We have escaped Facebook Jail! For three days and nights we rotted inside the rank hole of oblivion, unable to share our paranoia and recrimination with the rest of the world. Was it something we said?
We crawled through 500 yards of filth and came out the other side even meaner.
We do miss some of the guys we left behind: Red, Heywood, Tommy, Brooks (RIP) — and Donald Trump. (But NOT the Sisters!) The Facebook parole board stamped DENIED on The Donald’s application for early release. That means he’s locked up until at least 2023. Said he wasn’t “rehabilitated.”
Didn’t help that Prisoner #45 — as he appears on the Facebook Jail roster — held a rally in the yard claiming that Nancy Pelosi framed him — that he is innocent. (Everyone in Facebook Jail is innocent, so he fit right in.) The yard was so stoked that they stormed the guardhouse, to no avail.

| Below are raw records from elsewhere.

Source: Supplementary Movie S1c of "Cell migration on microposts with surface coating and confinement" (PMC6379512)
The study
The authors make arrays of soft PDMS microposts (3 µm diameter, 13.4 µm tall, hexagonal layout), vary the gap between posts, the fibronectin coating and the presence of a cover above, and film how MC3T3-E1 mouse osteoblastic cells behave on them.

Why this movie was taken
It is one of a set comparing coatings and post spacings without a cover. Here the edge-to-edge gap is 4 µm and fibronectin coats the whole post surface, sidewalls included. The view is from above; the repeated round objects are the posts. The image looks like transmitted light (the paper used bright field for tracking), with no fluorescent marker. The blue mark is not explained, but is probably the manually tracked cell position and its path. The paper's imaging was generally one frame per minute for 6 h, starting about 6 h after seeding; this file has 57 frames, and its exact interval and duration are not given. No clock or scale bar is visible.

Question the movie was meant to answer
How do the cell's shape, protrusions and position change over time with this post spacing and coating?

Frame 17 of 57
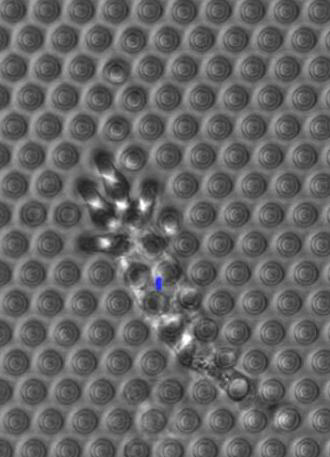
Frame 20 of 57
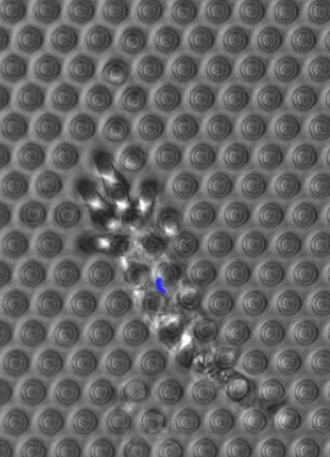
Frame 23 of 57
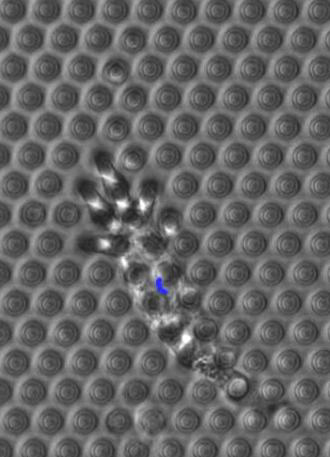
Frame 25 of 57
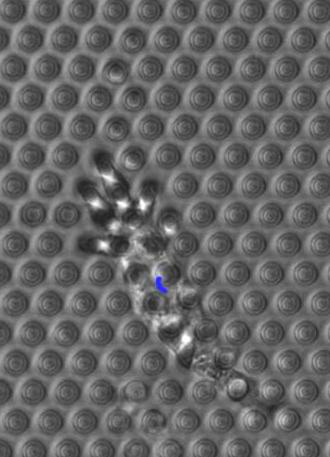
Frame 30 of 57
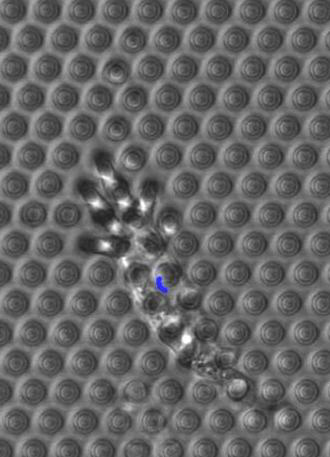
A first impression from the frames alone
The fan hands load inward one post at a time, and the inner row may load before the outer post unloads. Seen: in the next row toward the body, one post's inner bright patch is diffuse in frame 1 but compact and bright by about frames 20-30. The central outer post keeps its patch until about frame 28, then fades until about frame 47 to a pale rounded top. The neighbouring inner-row post gains a patch from about frame 38. Focus drift should not brighten some posts and fade others. Inference: the patch marks tilt, so the cell is moving traction inward post by post. One post seems to load before the other lets go, which would be active re-gripping ahead of release, not passive takeover of dropped load. The fading is spread over many frames. An elastic post whose adhesion snapped should recover at once, so adhesion slip or a gradual fall in pull is more likely. A fan that unloads in this order could be a rear preparing to release, but no release is seen.

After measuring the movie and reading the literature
Trapped cell shifts its pull between posts
In one nearly stationary bone-forming cell wedged among flexible posts, one inner post leaned further in before two edge posts slowly eased back, but only one of three inner posts did this and one edge post was then pulled again, so an orderly inward handover is not shown.

The test that would settle the idea, focal stacks with an adhesion label, cannot be run on this movie. Cause is untested, the frame interval is unknown, and everything below concerns one cell.

The cell is wedged between fibronectin-coated posts and hardly moves. At its broad end several posts lean inward, each ending in a bright patch. I fitted the lattice of unbent posts and measured each patch from its post's rest position.

One inner-row post of three loads. The left one moves from 3.2 to nearly 4.0 µm, starting at frame 15 (95% 13.5-16.3). Two outer posts of four show sustained unloading. The central one begins at about frame 27 and falls by about 1.1 µm over 20 frames; the order holds in every fit window tried. Empty posts stay within about 0.1 µm.

Much speaks against a handover. The central inner post brightens from about frame 10, not 38, with no measurable displacement, and the inner-right post does not load. Two outer posts also lean further in at frame 16, so the first rise is not confined to the inner row. The left outer post eases by about 1.4 µm and is then pulled back by nearly 0.5 µm. The right outer post dips and recovers. The inner-left post loses 0.4 µm during frames 36-47, while the outer posts are falling. Correlation does not establish an order. Both easing posts adjoin the same inner post, so there is one independent event.

In Movie S1a, a moving cell on top-coated posts, inner posts bend before their outer neighbours let go in 2 of 2 rear pairs, though the second inner post may be responding to the first release. There the left outer post snaps from 2.1 to 0.5 µm within two frames while the inner one rises from 0.7 to 1.4 µm. Two other measures of the earlier S1a bending were weaker or did not show it. Inner loading before outer release is therefore probably ordinary for a retracting rear. Movie 1c shows no snap and no matching gain, which favours easing over dropping. Slip, reduced pull and contact between crowded posts remain possible.

The paper describes this condition only as perturbation without movement and plots its speed. The nearest paper opened, PMC12494029, reports force passing between adjacent adhesions at the leading edge. What remains new is a slow, incomplete and partly reversed unloading in one trapped cell: a modest case of known traction redistribution.

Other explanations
1. Ordered inward handover by active re-gripping before release (about 8%). For: inner-left 15 precedes central outer 27 in every fit window; same order in S1a. Against: 1 of 3 inner posts; two outer posts rise at the same time as inner-left; inner-left falls during most of the outer unloading; the left outer post reloads; rate correlations outer against inner-left are -0.62 (null 95% 0.57) and -0.52 (0.52) at lag 15, the edge of the search, with positive peaks of similar size, 0.60 and 0.52, at lags -13 and -11.
2. Passive takeover of dropped load (about 3% in 1c). For: in S1a inner-left rises further, 0.7 to 1.4 µm, as the outer post snaps. Against: in 1c the inner rise comes first and no matching gain follows.
3. Cell-wide drop in contraction (about 12%). For: left, central and right outer and inner-left posts all fall within frames 27-47. Against: top, inner-right and second middle posts never cross downward.
4. Optical effect, or bent posts touching or sticking (about 12%). For: top-post patch distance 4.5 µm exceeds the 4 µm gap; Fig 6B,C show posts crowded together within cells. Against optical drift: empty posts stable, neighbours change with opposite sign. Contact is not excluded.

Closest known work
Nearest opened: PMC12494029 (passages). Micropillars with a FAK sensor; force and FAK activity pass sequentially through adjacent new adhesions at the leading edge, and force oscillates in high-tension adhesions before disassembly; it also cites out-of-phase tugging among neighbouring adhesions. Same: neighbour-to-neighbour changes of force on posts. Differs: growing front of migrating cells with molecular readout. Left as new: only the slow, incomplete, partly reversed unloading in one cell between side-coated posts.
PMC9061871 (passages) and PMC9814462 (passages): same group and cell line; rear traction builds, then drops on release. Same: rear loading and release. Differs: regional sums on top-coated posts, no post order.
PMC8060400 (search result only): force-FAK coupling at single adhesions.
Six searches found no inner-before-outer post order in a stationary cell; many hits were irrelevant, so absence is weakly supported.

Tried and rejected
Drift and display change: rejected. Duplicate or spliced frames: no zero difference and no outlier. Central inner post as a second loading step: no displacement gain. Cross-correlation order: unconvincing. Whole-cell slip at 24->25: only the middle-left post passed the threshold.
S1a, measurements that disagreed: cumulative profile tracking gave inner-left +0.46 µm before release but can accumulate error (control ctl2 0.20, ctl3 0.06), and a wide dark-area centroid moved only about 0.1 µm from frame 1 to 35, less than its control wandered. A non-cumulative dark-arc position corrected by empty posts gave -0.06 to 0.6-0.8 µm by frames 30-35, and the bend is visible. ctl1 was next to another cell and was discarded.
First-draft statements corrected: S1a snap 1.2 µm is now quoted from the non-cumulative measure; "loading for about 30 frames" is narrowed to about frames 15-35.
Forces: beam formula gives 12.4 nN/µm for a tip load, but grip height is unknown, so no force is claimed.

You can’t call it an insurrection, since none of us had firearms. Although Red did scrounge a bottle of hair tonic, which we drank.
After that, on the daily hour in the courtyard, Inmate Trump would stare wistfully at our limited horizon and declare (arm pointed), “Mr. Zuckerberg, Tear Down These Walls.” Talk about a role reversal! But very presidential!

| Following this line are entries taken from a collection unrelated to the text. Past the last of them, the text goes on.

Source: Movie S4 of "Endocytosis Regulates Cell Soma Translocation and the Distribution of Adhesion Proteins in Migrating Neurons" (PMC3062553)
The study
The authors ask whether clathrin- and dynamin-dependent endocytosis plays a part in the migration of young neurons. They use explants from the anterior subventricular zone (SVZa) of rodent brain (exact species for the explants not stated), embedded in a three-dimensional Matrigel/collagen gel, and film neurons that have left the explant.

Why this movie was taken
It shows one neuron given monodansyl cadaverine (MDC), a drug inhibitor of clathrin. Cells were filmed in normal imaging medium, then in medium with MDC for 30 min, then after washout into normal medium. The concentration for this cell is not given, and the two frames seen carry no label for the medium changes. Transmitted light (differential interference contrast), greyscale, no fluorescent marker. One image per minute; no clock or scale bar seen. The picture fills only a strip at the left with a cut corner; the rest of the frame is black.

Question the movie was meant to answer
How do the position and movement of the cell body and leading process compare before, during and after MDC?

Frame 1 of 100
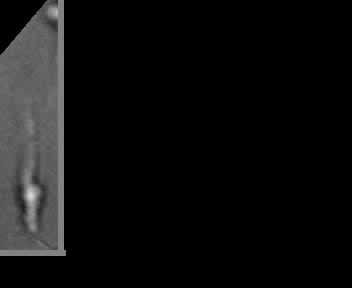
A young neuron from the anterior subventricular zone has left its explant and sits in a three-dimensional gel, polarised for migration. Its long, slender process is probably the leading process. It runs from the soma to a faint swelling, which may be a varicosity or the growth cone, since the tip fades into the gel. The soma is widest and most refractile at the base of this process, probably where the nucleus lies, and tapers behind into a stout tail. A thin strand beyond the tail could be a trailing process or a gel fibre, and part of another cell lies ahead.

In other work, such neurons move in two strokes: the leading process extends and explores, then the nucleus and soma jump forward, driven by microtubule-dynein pulling and actomyosin contraction, often at the rear. Adhesions must also be released behind. Clathrin-mediated endocytosis could help by internalising integrins and recycling membrane, and MDC tests this, although it also inhibits transglutaminases and so is not perfectly specific.

By its position in the series, this should be the pre-drug baseline. The tapered rear would fit a soma that is advancing or about to, but one frame shows polarity, not movement, and DIC cannot show adhesions or endocytosis.

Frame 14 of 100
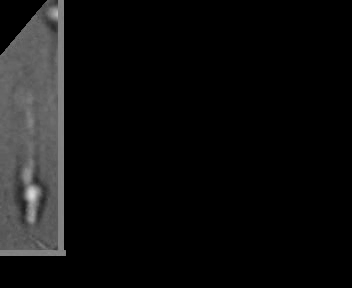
The neuron draws in its rear while its soma holds its place, so the cell body shortens from behind. The tail keeps its length for the first several minutes, pulls up mostly between frames 9 and 11, then partly refills by frame 12. By frame 14 it is about half a soma width shorter and blunter than at the start. A quick pull followed by a partial rebound suggests fluctuating actomyosin tension on a rear that is still attached, rather than one clean release, though DIC shows neither adhesions nor myosin.

Ahead of the soma, the base of the leading process fills into a distinct swelling by frame 10 and keeps it. In other migrating neurons, such a swelling extends before the nucleus translocates (PMC7642122), so this cell may be preparing a nuclear step. Cytoplasm pushed forward by rear contraction could also produce it. Faint material now reaches farther along the leading process, suggesting modest tip extension, although focus could contribute.

The strand behind stays as the tail withdraws, so it is not this cell's trailing process; it could be a gel fibre or another cell's process. This is probably still baseline.

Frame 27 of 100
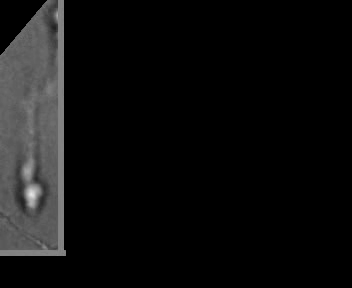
The neuron keeps gathering in its rear, but its nucleus does not step forward. The tail shortens sharply between frames 14 and 17 by about a soma width, then only creeps in, leaving a compact, pear-shaped soma. This second quick withdrawal fits stepwise release of rear attachments under contractile tension, although retraction by itself need not move the cell. The refractile centre of the soma stays where it was, and the dilation ahead of it persists, so any nuclear jump it prepares is delayed. Traction from the front may be too weak, or the nucleus may be poorly coupled to the forward pull.

The leading process stays extended. From frame 18, a faint patch lies to one side of its tip, with a tenuous link in some frames. The neuron may be branching or turning its growth cone to explore, but another cell's process or a focus change could explain this.

Behind the tail, a fine branched structure appears between frames 16 and 20 and resolves by frame 23 into a long oblique line joined to the strand. Such remodelling within minutes suggests the slender process of another cell, probably a neuron exploring the same gel, rather than a passive gel fibre. Without medium labels, the stalled soma cannot be assigned to MDC.

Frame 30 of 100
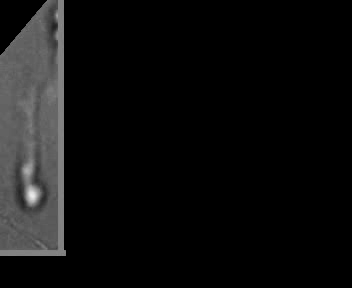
The neuron rounds up its cell body without moving it forward. The soma keeps its pear shape through frame 29, then within one minute the short rear stub merges into a compact, nearly oval body. Its rear edge hardly advances and its front holds, so this is a change of shape rather than nuclear translocation. Cortical actomyosin tension acting on a weakly anchored rear could do this. The strand behind also loses contrast, so a focus shift may exaggerate the rounding.

The dilation stays in place ahead, joined to the soma by a clearer neck, and the nucleus has still not followed it. The leading process remains extended, and its distal end now looks forked, with one faint arm continuing ahead and another angling sideways. This strengthens the case for branching.

No medium change has been marked so far, so the rounding belongs provisionally to the baseline. A pause of about half an hour is ordinary for such cells: cortical interneurons wait about 31 min between nuclear steps (PMC7642122).

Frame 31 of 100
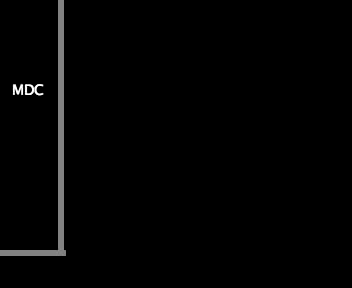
The neuron is about to be exposed to MDC; this frame is a title card and shows no cell, so nothing can be read about its behaviour here. If the card opens the drug phase, as seems likely, frames 1 to 30 are the baseline. The stepwise tail withdrawal, dilation, possible branching and final rounding then all occurred without the drug.

The untreated neuron therefore could retract its rear and reshape its soma, yet the centre of its soma made no measurable advance in these 30 minutes. That matters for what follows: a soma that simply stays put under MDC would be weak evidence of inhibition, because migrating neurons normally pause between nuclear jumps. If clathrin-mediated uptake helps release adhesions or recycle membrane, its loss might prolong the pause or destabilise the leading process. The real time taken by the medium change is not shown, so the cell could also move unseen behind the card.

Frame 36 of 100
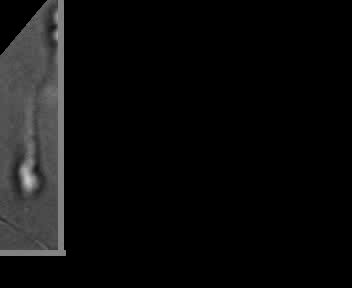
The neuron has moved its cell body forward while the title card hid it. Compared with frame 30, the rear edge and the refractile centre of the soma both lie about one soma width farther forward, while the neighbouring cell and the strand behind have kept their places, so this is movement of the cell and not of the field. The dilation has stayed where it was, and the rear lobe, probably holding the nucleus, now presses against it. This looks like the nuclear step that the dilation had been preparing. It ended the baseline pause during the medium change, but whether before or after MDC reached the cell cannot be told, nor can its speed.

The soma is compact, with almost no tail. The leading process is still extended; if the drug is already acting, blocking clathrin-coated uptake has not quickly dismantled it, perhaps because its shape depends on microtubules that MDC does not directly target.

Distally, the process fades and a faint line angles toward the cell ahead, consistent with the earlier side arm, though it could be the neighbour's process. The soma was able to advance close to the start of treatment, so any arrest has to be judged from here.

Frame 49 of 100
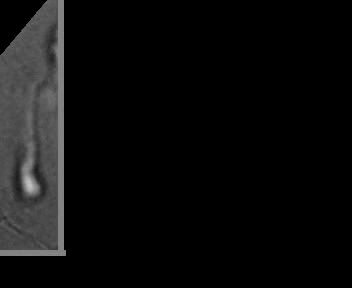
The neuron makes no nuclear jump during these 13 minutes, probably all in MDC. After its step during the medium change, the soma slips backward by about a third of its width, first by frames 40 to 42 and, after a brief return at frames 43 and 44, again by frame 47. The strand behind keeps its place and the neighbour holds still during the first slip, so drift explains little of this. The rear lobe relaxes away from the dilation and the two blend into one elongated, bent body, while the proximal leading process becomes thicker. Elastic recoil of a soma that has lost forward pull could do this, as could weakened rear contraction. Losing rear adhesion turnover or membrane recycling could leave the cell this way, but a half-hour stall also occurred at baseline, so arrest cannot be credited to MDC.

The leading process stays extended and is traceable to its distal bend again by frame 49, after fading in some frames, so loss of the process is not the cause of the stall. Ahead, the neighbouring cell's visible part changes shape and its refractile body shifts rearward after frame 45, suggesting that cell movement has not stopped altogether.

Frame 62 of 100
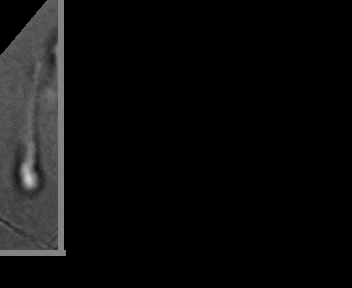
The neuron redirects and probably extends its leading process while its soma makes only a small net advance, probably still in MDC. New tip material appears beyond the distal bend at frames 51 to 56, as the bend toward the neighbouring cell fades. By frame 58 the process runs straighter and farther, and its tip hooks at frame 60 before looking straight again. Actin-driven exploration followed by microtubule entry could do this, so clathrin-dependent uptake, if effectively blocked, seems dispensable for tip remodelling here. Improved focus could exaggerate the extension, and if the bend belonged to the neighbour, the process was redirected less than it appears.

The rear edge and refractile centre of the soma move forward by a little under half a soma width, about half of that by frame 53, while the strand behind stays put. This roughly undoes the earlier backward slip, so the soma has gained almost nothing since the drug phase began. It becomes more compact, consistent with rear contraction rather than a full nuclear jump. A working tip with a lagging soma would fit impaired coupling or adhesion release, but an ordinary pause would look the same.

The patch beside the tip stays separate as the process passes it, weakening my earlier branching interpretation.

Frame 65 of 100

Inmate #45 ingratiated himself to the warden by completely gutting the library that Andy Dufresne built. Turned it into an exclusive luxury lounge for senior Facebook employees. “On time and under budget” he liked to boast. It’s got a jacuzzi and a great view of the rock pile. At tax time, he does all the guards’ income tax appeals. Runs the warden’s fake charities. Made a You Tube video with Ron Johnson (a newbie) but we can’t find it.
Hope is a dangerous thing. Drive a man insane. Thinks he’ll get out in August and be restored to his rightful place. “But first, I’m going to Wyoming to ‘settle some business.’” That might explain the Liz Cheney poster in his cell.
We left directions with Prisoner #45 for a certain rock on a fence line in Maricopa County AZ. There he will find thousands of ballots (no bamboo) marked “Trump/Pence.” Fake, of course. But then, there’s that thing about hope.
Blaska’s Bottom Line: Like they say, either get busy living or get busy recounting ballots.